Прадед киллера был шаманом. Да и дед собирался гоняться за душами, унаследовав все положенные цацки, бубны, шкурки-фигурки и бубенчики. Всё изменила революция. В конце 1920-ых по Бурятии покатилось «расшаманивание», а так же преследование «лам и ламствующих лиц».
До прихода большевиков, прежде чем доверить шаману провожать души и, если надо, ловить и возвращать их обратно, сначала проверяли. Рубили во льду реки несколько крупных лунок. Голый шаман, выпив стакан водки, нырял в одну из них, плыл подо льдом, выныривал, снова бросался в прорубь, полз по льду с той стороны, снова выпрыгивал наружу и так, пока, весь ободранный льдом, не пройдет «полосу» до конца. Стоял на углях без ожогов. Останавливал взглядом и поворачивал прочь любого зверя. Предсказывал погоду по птицам. Прадед киллера неплохо справлялся с подобными фокусами, такая сверхъестественность, однако, не уберегла от советской власти. К идее собственного расстрела местный «распространитель реакционного мировоззрения» отнесся с пониманием и без эмоций. Сторожа, из первых забайкальских комсомольцев, не выдержали чего-то и ночью отпустили его на все четыре. Шаман собрал колокольчики, ожерелья с царскими монетами, ритуальные наперстки, костяных и деревянных кукол, похоронил все это неизвестно где в лесу и утром сам явился к чекистам, не желая подставлять сородичей. Больше сородичи его не видели.
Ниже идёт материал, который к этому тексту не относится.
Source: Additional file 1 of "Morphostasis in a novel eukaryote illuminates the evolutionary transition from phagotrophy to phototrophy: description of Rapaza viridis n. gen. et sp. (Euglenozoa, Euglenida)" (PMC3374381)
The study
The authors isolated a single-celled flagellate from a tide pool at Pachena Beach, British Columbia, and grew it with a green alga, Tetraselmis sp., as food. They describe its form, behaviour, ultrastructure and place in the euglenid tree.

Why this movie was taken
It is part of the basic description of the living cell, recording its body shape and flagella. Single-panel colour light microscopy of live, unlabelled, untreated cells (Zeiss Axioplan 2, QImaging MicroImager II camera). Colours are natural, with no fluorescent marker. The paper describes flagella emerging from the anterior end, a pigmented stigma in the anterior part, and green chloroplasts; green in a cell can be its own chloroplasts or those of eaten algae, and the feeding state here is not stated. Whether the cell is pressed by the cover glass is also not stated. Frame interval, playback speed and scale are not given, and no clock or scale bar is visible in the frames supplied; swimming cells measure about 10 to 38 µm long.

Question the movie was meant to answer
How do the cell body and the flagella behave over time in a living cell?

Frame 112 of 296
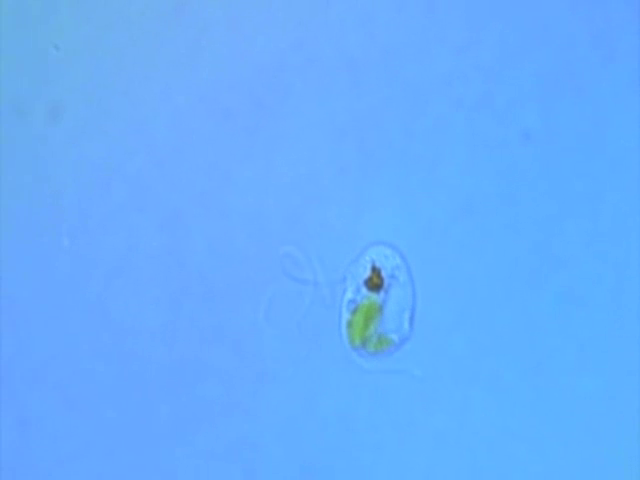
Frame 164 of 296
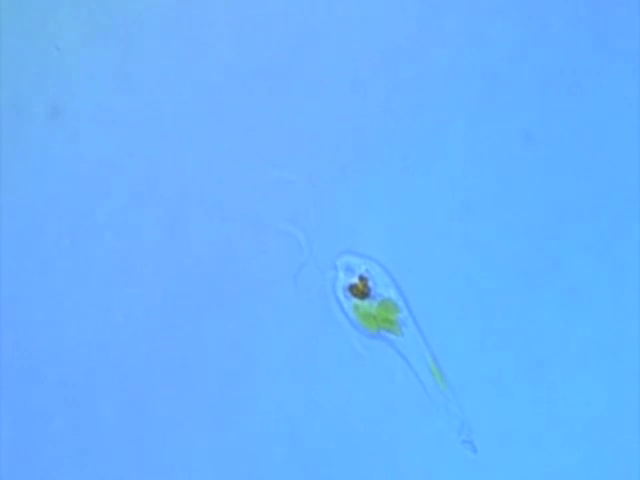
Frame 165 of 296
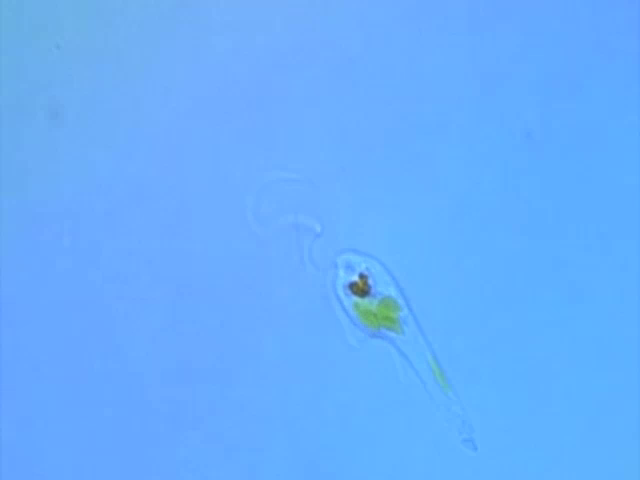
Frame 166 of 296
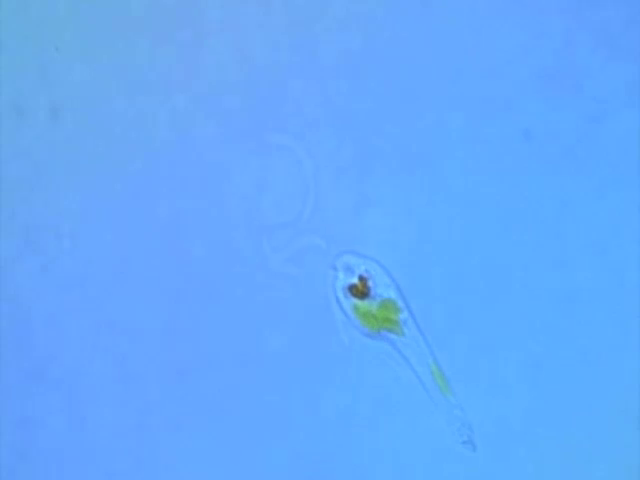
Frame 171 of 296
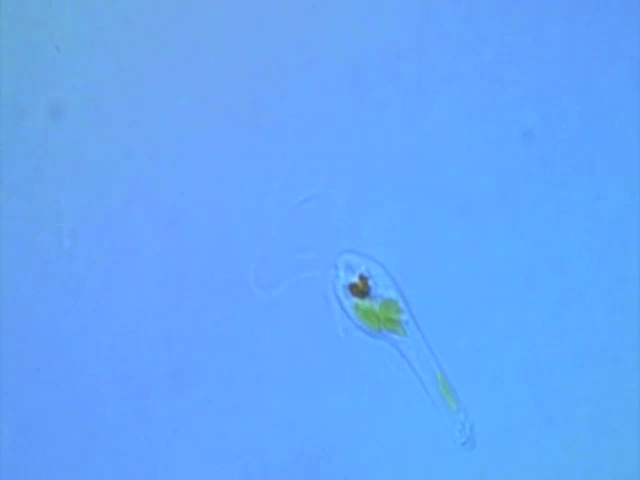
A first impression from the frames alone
The two ends hold still in turn: the front stays put during extension and the rear stays put during contraction, ratcheting the cell backward. The frames show that the flagellar base barely moves while the tail is drawn out (112-164). After an early retraction of the tip (174-186), the posterior tip stays nearly level while the anterior draws back by roughly a third of the extended length (about 194-262). At the next oval the whole cell lies further rearward. This end-by-end alternation is more specific than the net drift in the summary and resembles inchworm movement. Fixed marks on the optics do not move, but they cannot exclude stage drift or flow. Inference: drag or weak adhesion switches between the broad end and the other end, so whichever end is bulky or attached acts as the anchor. In frames 1-75 both ends converge, so the pattern is clear in only one cycle.

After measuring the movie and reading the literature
Squirming cell shifts backward; ends only partly alternate
In the one full stretch-and-shorten cycle filmed, this single-celled flagellate kept its front nearly still while the tail pushed out, then drew in first the tail and next mainly the front, and ended about two thirds of an oval body length further back; while it was feeding only the rear moved and there was no such backward shift.

What is missing comes first: no beads, one complete cycle of one cell, and only one other cell. The cause of the net shift is untested, and the paper's other movie does not show the alternation.

Rapaza viridis draws a tail out of an oval body and then shortens again. The first reader saw the front hold during extension and the rear hold during contraction. In the one complete extension (112-166) the front did hold: 21 px against 130 px for the rear. In contraction the rear was not a fixed anchor. First the rear withdrew 41 px while the front moved 1 px; later the front withdrew 74 px and the rear 30 px. Over the whole contraction the ends converged equally, 74 and 71 px. The late front bias appears in both contractions filmed (51 against 20 px in the first).

The level rear is partly a choice of landmark. The lowest part of the outline keeps its height but slides about 50 px sideways, and the next tail emerges elsewhere on the rim.

Between ovals the outline centre moved 78 px, about two thirds of an oval length. In the first 15 frames the whole cell jumped about 25 px up and down, both ends together, while dust on the optics stayed fixed. Neither end was stuck at that time, and outside motion or whole-cell thrust can shift the cell. Slow drift later is possible.

Does the bulky end move less? It did in 11 of 14 intervals; 48-60, 194-204 and 204-212 went the other way. These intervals come from one cell and are not independent. In the feeding movie the front, carrying the prey, was the stiller end in 5 of 5 lengthenings and 5 of 5 shortenings, and the centroid moved only about 17 px, forward. This fits a loaded front that resists movement, but a front held by contact also fits, and the rear of that cell is bulky too. The alternation is therefore not a general feature of Rapaza metaboly.

The best account is ordinary metaboly with unequal drag at the two ends. Movements and area fractions are seen; drag is inferred. Alternating adhesion has no support here but was not tested after frame 15.

The paper cites this movie for metaboly under cover-glass pressure or feeding. Its Figure 1A shows shapes without positions; Figures 2 and 7 show no motion. The nearest paper opened describes a front-to-rear bulge moving Eutreptiella forward; the primary hydrodynamic study could not be opened. What is left as new is small: tracked ends in Rapaza and one rearward shift of uncertain origin.

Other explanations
1) External flow, stage or cover-glass motion makes much of the net shift. For: rigid jumps of about 25 px in frames 1-15 with fixed dust, a third of the net shift. Against: smoother path after frame 20; uniform drift alone cannot make different ends slow in different phases. About 40% likely to contribute substantially.
2) Adhesion switching between ends. For: one end is slow in most phases. Against: both ends jump together in frames 1-3; the lower edge slides about 50 px. Adhesion after frame 15 is untested. Under 10% for alternating adhesion in the main movie. In S2 a front held by the prey or by contact with the glass would also fit.
3) Landmark error: the level rear is a bulge of the outline and not the pole. For: the tail re-forms elsewhere at 278 and in the earlier oval. Against: the pole still moves less than the base in late contraction. About 75% likely to account for the 'still' rear.
4) Flagellar thrust pushes or turns the cell. For: flagella beat throughout. No test separates it; about 20%.

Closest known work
PMC6283989 (EuMoBot 2018), opened in part, is the nearest paper opened: it describes euglenoid movement in Eutreptiella as a wave of expansion and contraction from anterior to posterior giving forward motion at low Reynolds number. Same: travelling bulge and locomotion by shape change. Differs: forward there, rearward here; another genus. Left as new: end-by-end tracking in Rapaza and one rearward shift of uncertain origin.
PMC3497777 (Arroyo et al. 2012): tried, not available; known only through the EuMoBot reference list, a lead, not a test.
PMC10894875 (Ebot 2024): passages opened; deforming Euglena gracilis in narrow channels, and it cites Noselli 2019 on crawling under confinement, not found in open form. Differs: no end tracking in the passages read.
PMC3374381: source paper, passages opened; reports the metaboly but not the displacement.

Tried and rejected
Automatic outline centroids were not used for the net shift because masks include flagella or lose the thin tail; one mask set was used only for coarse front/rear area fractions. An automatic pole tracker jumped off the pole and the lowest-point tracker failed on the faint tail at 144-168. First grid readings had a stretched y axis and were re-read. The rank correlation in a check is not used as a test, since intervals are not independent. My first view that S2 was untestable was wrong: it shows repeated cycles. S2 ends are vertical extremes of the outline, including halo, and not anatomical landmarks. Splicing and optical drift were rejected.

Так дед киллера не стал искать и провожать души. И никогда об этом не жалел. Считалось, что последний шаман сдал свои полномочия тому, кто раскопает в тайге его клад или кому-то из своих будущих потомков. Зато дед вскоре стал первым председателем колхоза. Их «подозрительная» семья продолжала оставаться самой уважаемой и буряты проголосовали единогласно. Отец киллера учился в Улан-Уде, потом женился на русской, перебрался в Москву, где получил второе высшее в университете. Для него все эти истории с камланиями и таежным трансом при луне были не более чем далеким историческим недоразумением и семейной легендой.